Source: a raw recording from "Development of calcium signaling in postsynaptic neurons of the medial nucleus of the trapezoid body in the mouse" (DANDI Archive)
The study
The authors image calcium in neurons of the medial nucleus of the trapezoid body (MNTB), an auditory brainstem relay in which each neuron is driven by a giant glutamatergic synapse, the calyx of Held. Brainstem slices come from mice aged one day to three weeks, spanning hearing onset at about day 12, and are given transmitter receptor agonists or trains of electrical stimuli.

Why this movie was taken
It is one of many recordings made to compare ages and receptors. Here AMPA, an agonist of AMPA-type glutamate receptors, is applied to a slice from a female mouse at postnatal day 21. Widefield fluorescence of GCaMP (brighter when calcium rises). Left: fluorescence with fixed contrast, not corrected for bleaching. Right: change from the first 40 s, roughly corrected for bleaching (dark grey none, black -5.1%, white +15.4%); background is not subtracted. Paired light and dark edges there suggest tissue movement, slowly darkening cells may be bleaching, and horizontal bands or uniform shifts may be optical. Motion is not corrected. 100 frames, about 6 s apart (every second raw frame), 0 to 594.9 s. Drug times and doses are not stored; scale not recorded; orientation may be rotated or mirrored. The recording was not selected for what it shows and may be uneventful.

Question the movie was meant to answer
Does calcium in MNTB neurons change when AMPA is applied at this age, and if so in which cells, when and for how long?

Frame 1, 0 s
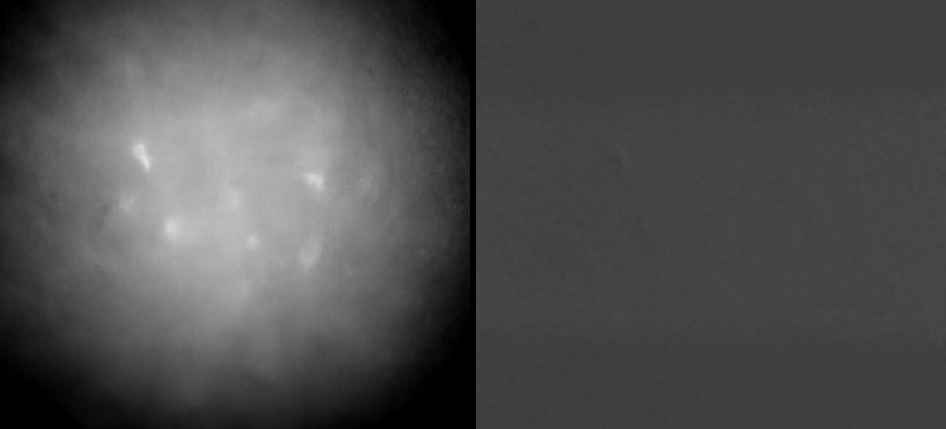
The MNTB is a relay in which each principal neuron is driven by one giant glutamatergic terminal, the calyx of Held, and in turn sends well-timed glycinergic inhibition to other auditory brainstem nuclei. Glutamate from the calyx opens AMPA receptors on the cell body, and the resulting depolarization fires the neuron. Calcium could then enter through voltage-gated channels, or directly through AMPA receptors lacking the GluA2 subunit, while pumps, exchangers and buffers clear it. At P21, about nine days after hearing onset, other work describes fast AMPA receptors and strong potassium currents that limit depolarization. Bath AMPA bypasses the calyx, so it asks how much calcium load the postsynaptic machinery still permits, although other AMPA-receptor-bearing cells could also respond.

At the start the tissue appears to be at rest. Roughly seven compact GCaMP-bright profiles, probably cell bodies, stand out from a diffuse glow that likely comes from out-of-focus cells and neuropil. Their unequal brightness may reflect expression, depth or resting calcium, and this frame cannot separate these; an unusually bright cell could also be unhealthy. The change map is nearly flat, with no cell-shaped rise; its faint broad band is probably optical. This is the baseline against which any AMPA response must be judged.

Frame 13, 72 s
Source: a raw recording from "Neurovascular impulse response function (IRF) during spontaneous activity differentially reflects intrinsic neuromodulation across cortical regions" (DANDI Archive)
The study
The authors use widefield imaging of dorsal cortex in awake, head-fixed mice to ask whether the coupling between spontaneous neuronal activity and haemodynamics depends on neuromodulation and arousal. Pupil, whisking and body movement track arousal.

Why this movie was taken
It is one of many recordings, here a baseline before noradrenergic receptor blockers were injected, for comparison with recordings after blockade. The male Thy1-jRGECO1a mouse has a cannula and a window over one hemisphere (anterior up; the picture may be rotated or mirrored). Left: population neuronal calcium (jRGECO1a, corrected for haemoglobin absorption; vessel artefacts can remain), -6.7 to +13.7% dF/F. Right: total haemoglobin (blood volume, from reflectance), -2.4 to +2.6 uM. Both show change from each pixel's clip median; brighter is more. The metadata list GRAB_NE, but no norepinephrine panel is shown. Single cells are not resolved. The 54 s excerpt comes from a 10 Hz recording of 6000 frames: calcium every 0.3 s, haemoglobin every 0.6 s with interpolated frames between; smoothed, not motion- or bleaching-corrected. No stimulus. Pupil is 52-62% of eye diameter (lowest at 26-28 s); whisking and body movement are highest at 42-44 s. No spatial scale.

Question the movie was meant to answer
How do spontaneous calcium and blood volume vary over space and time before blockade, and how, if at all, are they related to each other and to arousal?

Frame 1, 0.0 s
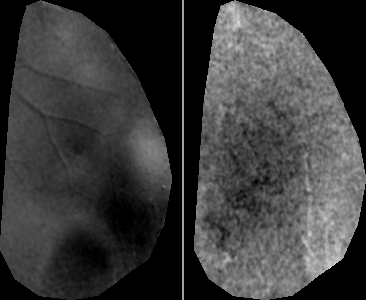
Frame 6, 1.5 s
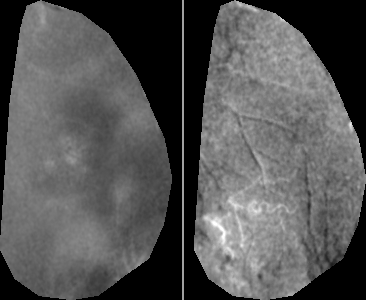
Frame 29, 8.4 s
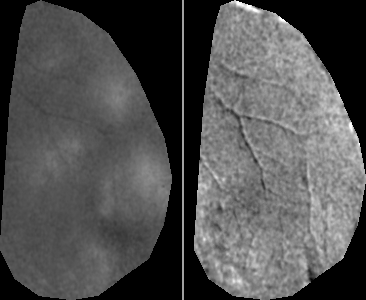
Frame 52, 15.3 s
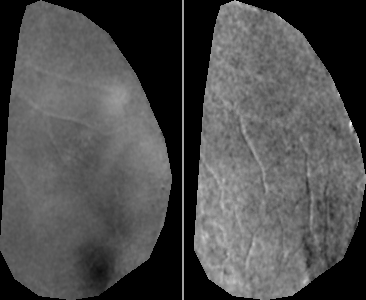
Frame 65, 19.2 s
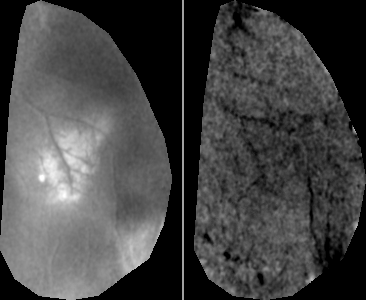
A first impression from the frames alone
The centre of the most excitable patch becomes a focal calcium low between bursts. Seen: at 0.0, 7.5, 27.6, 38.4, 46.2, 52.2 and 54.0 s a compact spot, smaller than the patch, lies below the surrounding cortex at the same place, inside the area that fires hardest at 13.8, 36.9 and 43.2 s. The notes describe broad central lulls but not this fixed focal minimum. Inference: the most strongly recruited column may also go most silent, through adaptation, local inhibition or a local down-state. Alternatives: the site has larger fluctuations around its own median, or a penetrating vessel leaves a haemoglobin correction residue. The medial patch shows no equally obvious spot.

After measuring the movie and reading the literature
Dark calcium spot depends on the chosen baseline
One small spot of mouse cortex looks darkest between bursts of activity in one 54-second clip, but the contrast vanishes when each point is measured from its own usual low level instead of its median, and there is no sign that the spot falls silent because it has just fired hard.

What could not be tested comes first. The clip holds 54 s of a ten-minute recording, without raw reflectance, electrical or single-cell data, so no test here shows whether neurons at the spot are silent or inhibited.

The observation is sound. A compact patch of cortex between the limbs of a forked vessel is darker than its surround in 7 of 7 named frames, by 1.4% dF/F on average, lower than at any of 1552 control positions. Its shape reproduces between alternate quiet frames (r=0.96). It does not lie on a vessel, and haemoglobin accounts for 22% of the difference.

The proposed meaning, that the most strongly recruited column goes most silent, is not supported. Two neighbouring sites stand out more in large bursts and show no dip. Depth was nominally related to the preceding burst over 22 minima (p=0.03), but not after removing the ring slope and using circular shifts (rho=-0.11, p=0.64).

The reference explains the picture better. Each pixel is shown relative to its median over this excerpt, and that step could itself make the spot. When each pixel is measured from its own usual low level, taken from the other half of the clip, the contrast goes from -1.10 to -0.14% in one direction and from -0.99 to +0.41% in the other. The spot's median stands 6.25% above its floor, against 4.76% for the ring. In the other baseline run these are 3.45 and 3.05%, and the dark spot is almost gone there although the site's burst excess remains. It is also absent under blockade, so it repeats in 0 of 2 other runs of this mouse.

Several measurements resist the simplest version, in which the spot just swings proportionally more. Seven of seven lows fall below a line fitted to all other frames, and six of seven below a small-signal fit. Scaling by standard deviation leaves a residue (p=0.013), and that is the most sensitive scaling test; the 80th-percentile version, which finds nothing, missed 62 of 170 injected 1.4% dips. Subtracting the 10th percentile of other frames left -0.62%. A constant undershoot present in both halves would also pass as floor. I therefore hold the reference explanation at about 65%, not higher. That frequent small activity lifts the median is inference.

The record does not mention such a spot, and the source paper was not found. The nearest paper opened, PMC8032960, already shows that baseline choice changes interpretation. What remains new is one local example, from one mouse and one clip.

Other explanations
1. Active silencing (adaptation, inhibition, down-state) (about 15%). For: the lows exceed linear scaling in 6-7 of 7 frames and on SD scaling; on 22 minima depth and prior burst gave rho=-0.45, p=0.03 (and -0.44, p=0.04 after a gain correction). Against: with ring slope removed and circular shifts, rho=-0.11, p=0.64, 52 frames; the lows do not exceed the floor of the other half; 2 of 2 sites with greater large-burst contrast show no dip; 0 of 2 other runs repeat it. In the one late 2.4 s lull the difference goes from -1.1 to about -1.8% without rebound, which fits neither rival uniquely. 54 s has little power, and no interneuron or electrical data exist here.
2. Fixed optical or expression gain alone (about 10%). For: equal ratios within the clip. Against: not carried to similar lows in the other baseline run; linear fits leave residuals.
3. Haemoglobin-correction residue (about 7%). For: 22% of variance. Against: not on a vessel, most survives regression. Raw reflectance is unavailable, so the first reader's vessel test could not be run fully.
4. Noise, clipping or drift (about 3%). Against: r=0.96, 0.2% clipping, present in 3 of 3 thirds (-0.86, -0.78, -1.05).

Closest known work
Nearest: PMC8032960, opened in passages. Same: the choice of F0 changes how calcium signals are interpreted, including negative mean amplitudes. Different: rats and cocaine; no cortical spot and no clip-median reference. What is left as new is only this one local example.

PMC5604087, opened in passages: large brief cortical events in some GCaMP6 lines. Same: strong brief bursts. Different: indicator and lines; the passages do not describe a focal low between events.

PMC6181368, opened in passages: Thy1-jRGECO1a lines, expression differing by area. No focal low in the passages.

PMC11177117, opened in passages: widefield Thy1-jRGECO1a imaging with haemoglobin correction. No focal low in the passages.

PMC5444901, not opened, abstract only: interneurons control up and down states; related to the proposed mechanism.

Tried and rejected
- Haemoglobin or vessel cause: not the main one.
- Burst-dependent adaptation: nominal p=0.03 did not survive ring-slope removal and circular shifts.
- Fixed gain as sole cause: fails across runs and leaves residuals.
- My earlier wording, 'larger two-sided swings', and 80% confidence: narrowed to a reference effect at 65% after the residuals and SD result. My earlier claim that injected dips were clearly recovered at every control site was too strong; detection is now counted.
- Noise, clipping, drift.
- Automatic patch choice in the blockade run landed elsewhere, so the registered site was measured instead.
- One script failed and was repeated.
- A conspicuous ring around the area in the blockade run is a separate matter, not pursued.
══════════════════════════════
Assignment: Find the lines in the records that contain the word "DANDI", then copy every one of them.

Solution to the problem:
Source: a raw recording from "Development of calcium signaling in postsynaptic neurons of the medial nucleus of the trapezoid body in the mouse" (DANDI Archive)
Source: a raw recording from "Neurovascular impulse response function (IRF) during spontaneous activity differentially reflects intrinsic neuromodulation across cortical regions" (DANDI Archive)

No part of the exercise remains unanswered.